• What the exercise asks: Please restate all of the records word for word, setting the pictures aside.

• Stored records:
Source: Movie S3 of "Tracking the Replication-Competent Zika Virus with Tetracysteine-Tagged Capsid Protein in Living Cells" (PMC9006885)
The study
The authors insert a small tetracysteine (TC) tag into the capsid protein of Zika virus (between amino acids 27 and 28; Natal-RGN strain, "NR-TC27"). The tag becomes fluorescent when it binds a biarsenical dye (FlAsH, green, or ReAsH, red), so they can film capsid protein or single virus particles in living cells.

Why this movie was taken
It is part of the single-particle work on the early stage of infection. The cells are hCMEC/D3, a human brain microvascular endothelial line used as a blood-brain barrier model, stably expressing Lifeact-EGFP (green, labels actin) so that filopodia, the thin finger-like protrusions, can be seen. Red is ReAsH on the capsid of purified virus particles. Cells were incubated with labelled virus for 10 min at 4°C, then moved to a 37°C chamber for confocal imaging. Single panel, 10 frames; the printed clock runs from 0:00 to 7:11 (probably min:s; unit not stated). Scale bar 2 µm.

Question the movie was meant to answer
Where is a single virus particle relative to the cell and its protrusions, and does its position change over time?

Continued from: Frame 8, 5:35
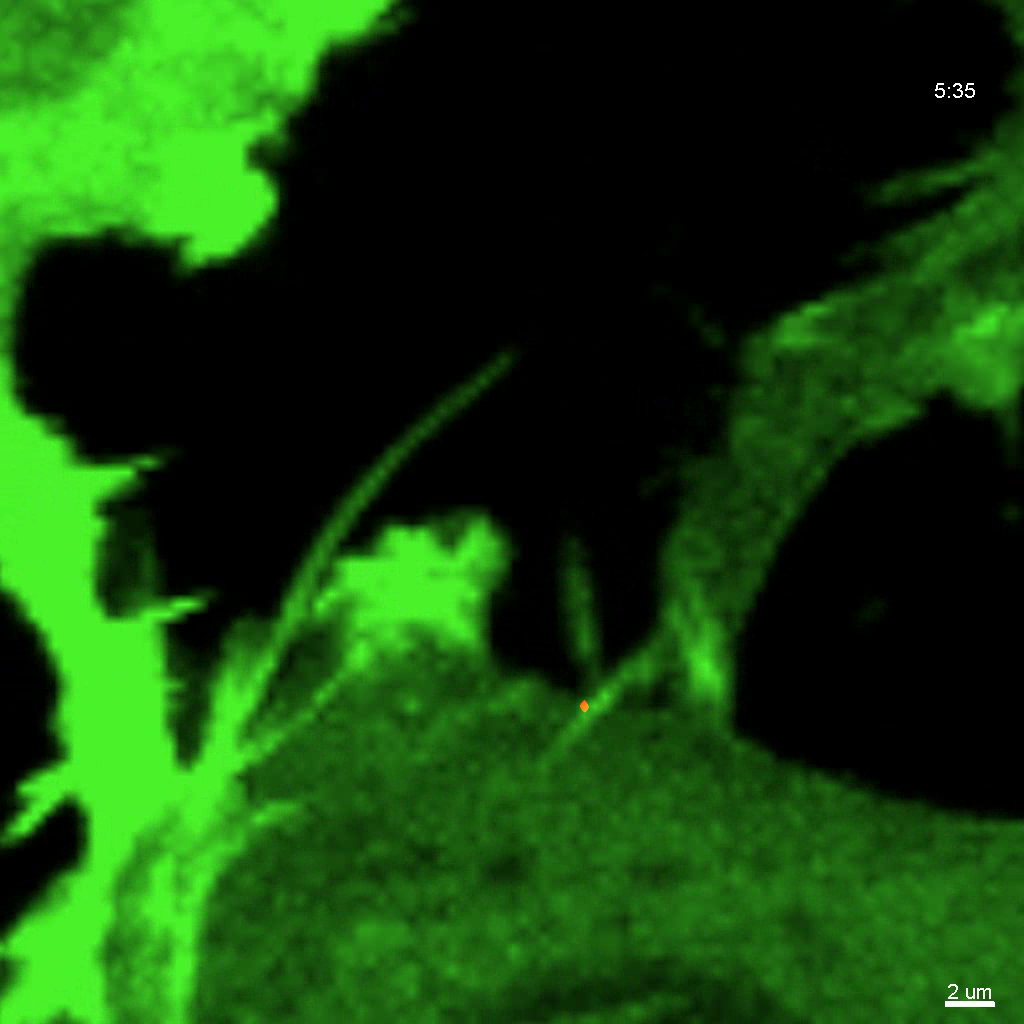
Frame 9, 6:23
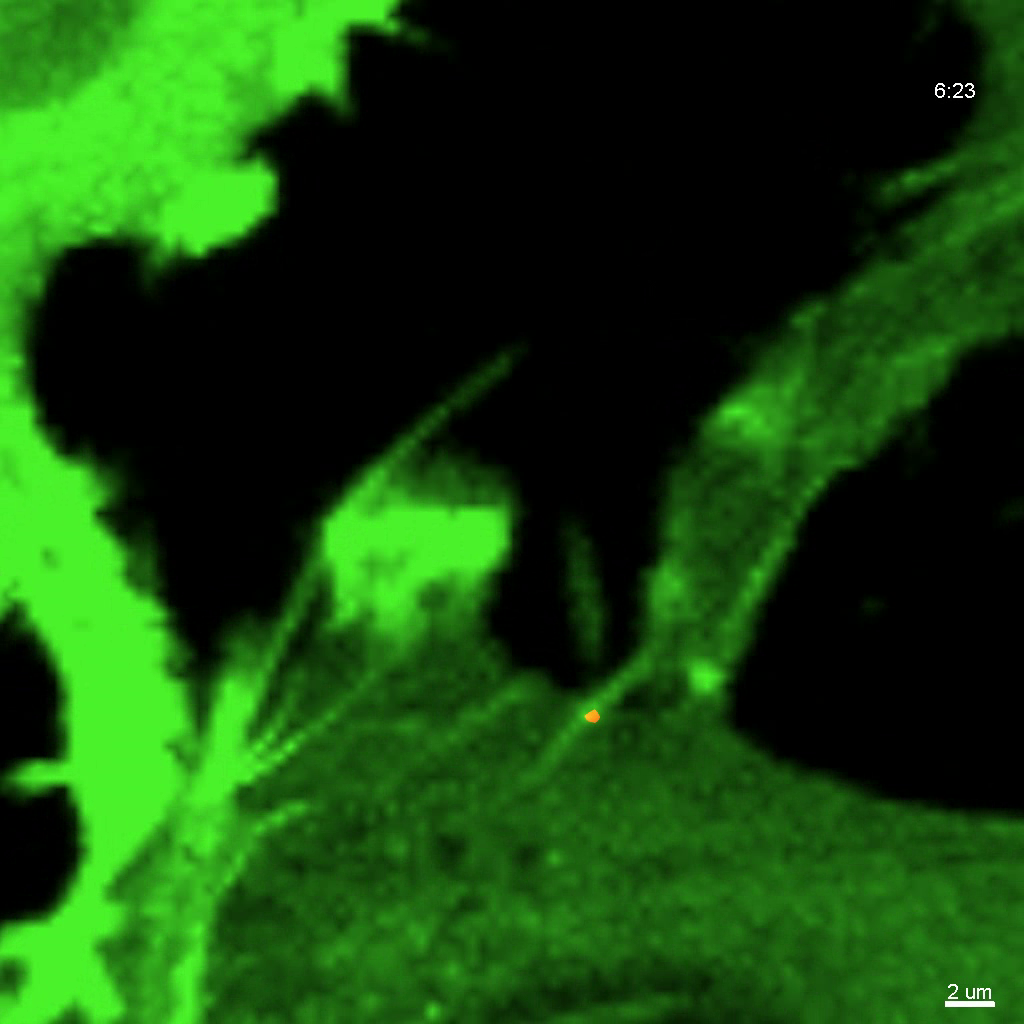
The virus particle remains held at the dimmer cell's edge, and its small movements now look like local confinement rather than transport. The ReAsH-capsid spot shifted about 0.5 µm, this time inward, roughly cancelling the last backward step. The Lifeact strand also shifted slightly and again passes through the spot, so moving cortex could be carrying the particle; this partly revives the coupling I had doubted, although chance overlap remains possible. The spot looks larger, but focus could explain that, and uptake is still not shown. The protrusion's tip reaches about 0.5-1 µm farther while its base has faded until a dark gap nearly separates it from the margin. Actin turnover could do this, as could the protrusion tilting out of the focal plane; the particle does not follow it outward.

The neighbour's actin-rich mass has reorganised into a flat-fronted block with a thin, dimmer sheet extending about 2 µm ahead, probably renewed protrusion. The long filopodium now kinks where it meets this mass while its tip barely moves, suggesting that the mass is pushing on a tethered or stiff bundle.

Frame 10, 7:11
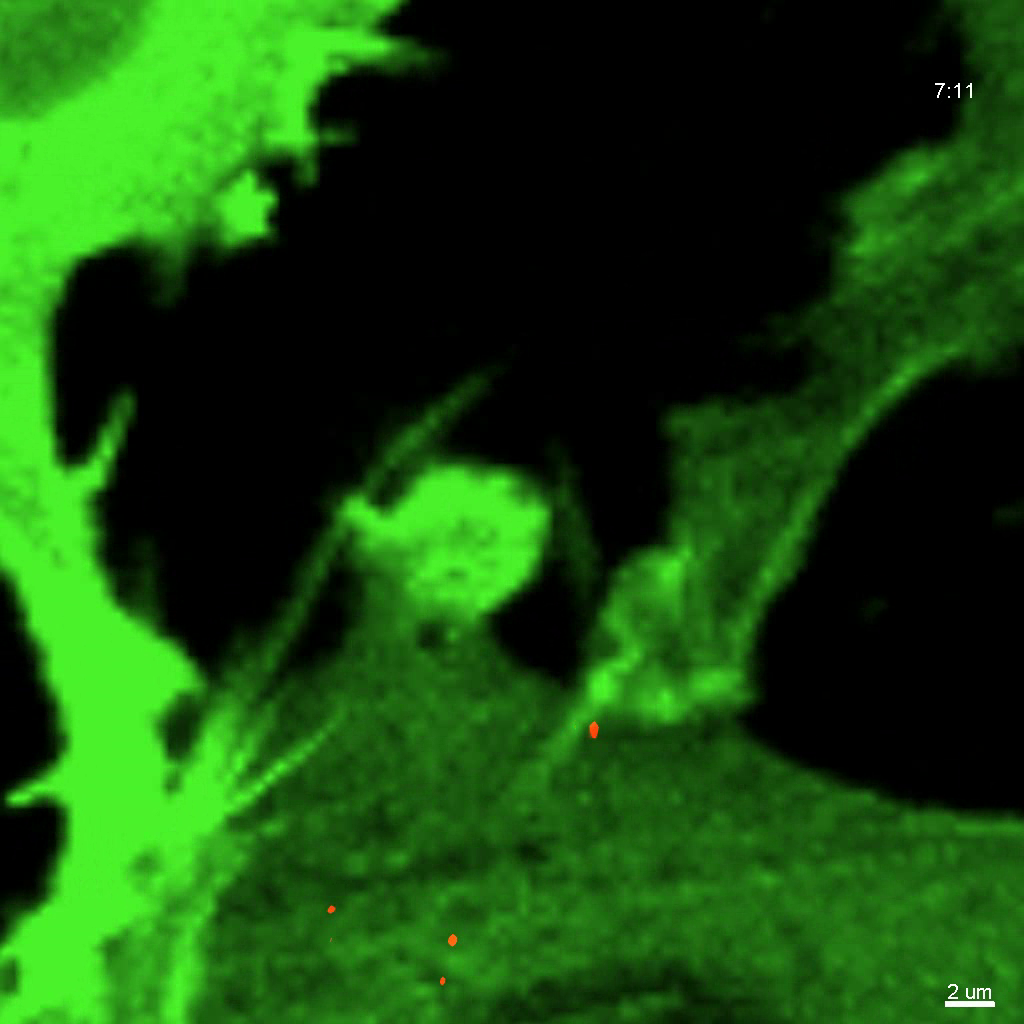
The virus particle ends the movie about 2 µm inside the dimmer cell's outline, its deepest position, while that cell's actin reorganises around it. The ReAsH-capsid spot moved about 0.5 µm inward, the second such step in a row, so slow inward drift of roughly 11 nm/s is now as plausible as pure confinement. Part of the gain in depth comes from the cell itself, because the arm's base has spread about 2 µm into the gap as a folded, Lifeact-rich ruffle about 1 µm from the particle. The spot now lies just beside the Lifeact strand, so it is not firmly tied to that bundle. Ruffles can engulf surface virus, but similar remodelling occurs far from it, so neither a viral trigger nor uptake is shown.

The protrusion has not simply regrown: its visible stretch, still about 6.5 µm long, now lies some 2.5 µm farther out at both ends, with its base lost beside the ruffle. It may have been displaced or tilted, and it outlasts its cargo.

Three smaller ReAsH spots appear about 10 µm or more away, within the dimmer cell's outline; a tiny, faint one also showed there briefly at 4:47. The original spot persists, so these are probably other particles entering focus, or background, rather than its products.

The neighbour's actin mass has rounded up, joined to the kinked filopodium by a short neck, and the filopodium's tip has drawn back by about 1 µm. Overall, fast delivery along a protrusion gave way to slow, irregular movement inside the cell edge.

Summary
Virus bound to a filopodium can be carried to the cell body, in other systems by receptors coupled to rearward-moving actin [PMC2518865]. At 0:00, the ReAsH-capsid particle lay beyond the visible tip of the dimmer endothelial cell's protrusion, roughly 5 µm from its margin. It travelled about 9 µm inward by 2:24, at 60-70 nm/s, reaching the protrusion's base. That speed and steady inward progress suggest actin-coupled transport, but it exceeds the roughly 2 µm/min (about 37 nm/s) averaged by papillomavirus surfing, and the margin also withdrew by several micrometres, so part of the travel was probably membrane retraction.

From 2:24 to 3:59, the particle slowed as it crossed just inside the cell outline, partly with the retreating margin. From 4:47 to 7:11 it moved only about 0.5 µm per interval, one step backward and then two inward, ending at its deepest position. Around it, Lifeact reported a changing actin strand and, by 7:11, a ruffle at the arm's base that covered more of the gap. The protrusion persisted, but its visible stretch ended farther out, and a neighbouring actin-rich mass spread, folded and rounded up. Uptake was not shown.

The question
The movie answers this partly. Position clearly changes: the particle starts beyond the visible protrusion (0:00), lies on its lower part (1:36), reaches its base (2:24), and stays inside the dimmer cell's outline (3:59-7:11), within about 1 µm of the margin until a final depth of about 2 µm. Net displacement is about 12.5 µm, but the margin recedes by roughly 6 µm, so the gain relative to the cell is about half that.

The initial tether is invisible, and 48 s sampling cannot follow the path between frames. Without depth or a membrane or endosome marker, "inside the outline" could mean on the surface, in a pit or in a vesicle. The spot cannot prove a single virion.

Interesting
1. The protrusion may be partly a retraction fibre. By 3:59 it occupies ground covered by lamella at 0:00, and by 7:11 its visible stretch has shifted outward at about the same length, its base lost beside the ruffle. Retraction fibres also carry papillomavirus [PMC2518865], so adhesive remnants could collect virus. Moderately sure of the first part; test with faster imaging, z-stacks, integrin and myosin-X markers, and speckle-labelled actin.

2. The particle's slowdown at the edge could mark receptor confinement or endocytic-site capture; dengue virus loses mobility when it joins a clathrin-coated pit [PMC2592694]. The adjacent strand and ruffle might contribute, and the late inward steps could be renewed drift. The slowdown is clear; its cause is not. Test with clathrin and Rab5 markers, surface-virus quenching or removal, and actin or myosin II inhibitors, including particle-free edges as controls for ruffling.

3. The neighbour's actin mass rounds up beside a kinked filopodium while dimmer-cell signal extends along its base. This could be a folding ruffle mechanically engaging another cell; even its ownership is uncertain at 7:11. Low confidence; test with differently labelled cells, z-stacks and VE-cadherin imaging, with and without virus.

• Solution for this problem:
Source: Movie S3 of "Tracking the Replication-Competent Zika Virus with Tetracysteine-Tagged Capsid Protein in Living Cells" (PMC9006885)
The study
The authors insert a small tetracysteine (TC) tag into the capsid protein of Zika virus (between amino acids 27 and 28; Natal-RGN strain, "NR-TC27"). The tag becomes fluorescent when it binds a biarsenical dye (FlAsH, green, or ReAsH, red), so they can film capsid protein or single virus particles in living cells.

Why this movie was taken
It is part of the single-particle work on the early stage of infection. The cells are hCMEC/D3, a human brain microvascular endothelial line used as a blood-brain barrier model, stably expressing Lifeact-EGFP (green, labels actin) so that filopodia, the thin finger-like protrusions, can be seen. Red is ReAsH on the capsid of purified virus particles. Cells were incubated with labelled virus for 10 min at 4°C, then moved to a 37°C chamber for confocal imaging. Single panel, 10 frames; the printed clock runs from 0:00 to 7:11 (probably min:s; unit not stated). Scale bar 2 µm.

Question the movie was meant to answer
Where is a single virus particle relative to the cell and its protrusions, and does its position change over time?

Continued from: Frame 8, 5:35
Frame 9, 6:23
The virus particle remains held at the dimmer cell's edge, and its small movements now look like local confinement rather than transport. The ReAsH-capsid spot shifted about 0.5 µm, this time inward, roughly cancelling the last backward step. The Lifeact strand also shifted slightly and again passes through the spot, so moving cortex could be carrying the particle; this partly revives the coupling I had doubted, although chance overlap remains possible. The spot looks larger, but focus could explain that, and uptake is still not shown. The protrusion's tip reaches about 0.5-1 µm farther while its base has faded until a dark gap nearly separates it from the margin. Actin turnover could do this, as could the protrusion tilting out of the focal plane; the particle does not follow it outward.

The neighbour's actin-rich mass has reorganised into a flat-fronted block with a thin, dimmer sheet extending about 2 µm ahead, probably renewed protrusion. The long filopodium now kinks where it meets this mass while its tip barely moves, suggesting that the mass is pushing on a tethered or stiff bundle.

Frame 10, 7:11
The virus particle ends the movie about 2 µm inside the dimmer cell's outline, its deepest position, while that cell's actin reorganises around it. The ReAsH-capsid spot moved about 0.5 µm inward, the second such step in a row, so slow inward drift of roughly 11 nm/s is now as plausible as pure confinement. Part of the gain in depth comes from the cell itself, because the arm's base has spread about 2 µm into the gap as a folded, Lifeact-rich ruffle about 1 µm from the particle. The spot now lies just beside the Lifeact strand, so it is not firmly tied to that bundle. Ruffles can engulf surface virus, but similar remodelling occurs far from it, so neither a viral trigger nor uptake is shown.

The protrusion has not simply regrown: its visible stretch, still about 6.5 µm long, now lies some 2.5 µm farther out at both ends, with its base lost beside the ruffle. It may have been displaced or tilted, and it outlasts its cargo.

Three smaller ReAsH spots appear about 10 µm or more away, within the dimmer cell's outline; a tiny, faint one also showed there briefly at 4:47. The original spot persists, so these are probably other particles entering focus, or background, rather than its products.

The neighbour's actin mass has rounded up, joined to the kinked filopodium by a short neck, and the filopodium's tip has drawn back by about 1 µm. Overall, fast delivery along a protrusion gave way to slow, irregular movement inside the cell edge.

Summary
Virus bound to a filopodium can be carried to the cell body, in other systems by receptors coupled to rearward-moving actin [PMC2518865]. At 0:00, the ReAsH-capsid particle lay beyond the visible tip of the dimmer endothelial cell's protrusion, roughly 5 µm from its margin. It travelled about 9 µm inward by 2:24, at 60-70 nm/s, reaching the protrusion's base. That speed and steady inward progress suggest actin-coupled transport, but it exceeds the roughly 2 µm/min (about 37 nm/s) averaged by papillomavirus surfing, and the margin also withdrew by several micrometres, so part of the travel was probably membrane retraction.

From 2:24 to 3:59, the particle slowed as it crossed just inside the cell outline, partly with the retreating margin. From 4:47 to 7:11 it moved only about 0.5 µm per interval, one step backward and then two inward, ending at its deepest position. Around it, Lifeact reported a changing actin strand and, by 7:11, a ruffle at the arm's base that covered more of the gap. The protrusion persisted, but its visible stretch ended farther out, and a neighbouring actin-rich mass spread, folded and rounded up. Uptake was not shown.

The question
The movie answers this partly. Position clearly changes: the particle starts beyond the visible protrusion (0:00), lies on its lower part (1:36), reaches its base (2:24), and stays inside the dimmer cell's outline (3:59-7:11), within about 1 µm of the margin until a final depth of about 2 µm. Net displacement is about 12.5 µm, but the margin recedes by roughly 6 µm, so the gain relative to the cell is about half that.

The initial tether is invisible, and 48 s sampling cannot follow the path between frames. Without depth or a membrane or endosome marker, "inside the outline" could mean on the surface, in a pit or in a vesicle. The spot cannot prove a single virion.

Interesting
1. The protrusion may be partly a retraction fibre. By 3:59 it occupies ground covered by lamella at 0:00, and by 7:11 its visible stretch has shifted outward at about the same length, its base lost beside the ruffle. Retraction fibres also carry papillomavirus [PMC2518865], so adhesive remnants could collect virus. Moderately sure of the first part; test with faster imaging, z-stacks, integrin and myosin-X markers, and speckle-labelled actin.

2. The particle's slowdown at the edge could mark receptor confinement or endocytic-site capture; dengue virus loses mobility when it joins a clathrin-coated pit [PMC2592694]. The adjacent strand and ruffle might contribute, and the late inward steps could be renewed drift. The slowdown is clear; its cause is not. Test with clathrin and Rab5 markers, surface-virus quenching or removal, and actin or myosin II inhibitors, including particle-free edges as controls for ruffling.

3. The neighbour's actin mass rounds up beside a kinked filopodium while dimmer-cell signal extends along its base. This could be a folding ruffle mechanically engaging another cell; even its ownership is uncertain at 7:11. Low confidence; test with differently labelled cells, z-stacks and VE-cadherin imaging, with and without virus.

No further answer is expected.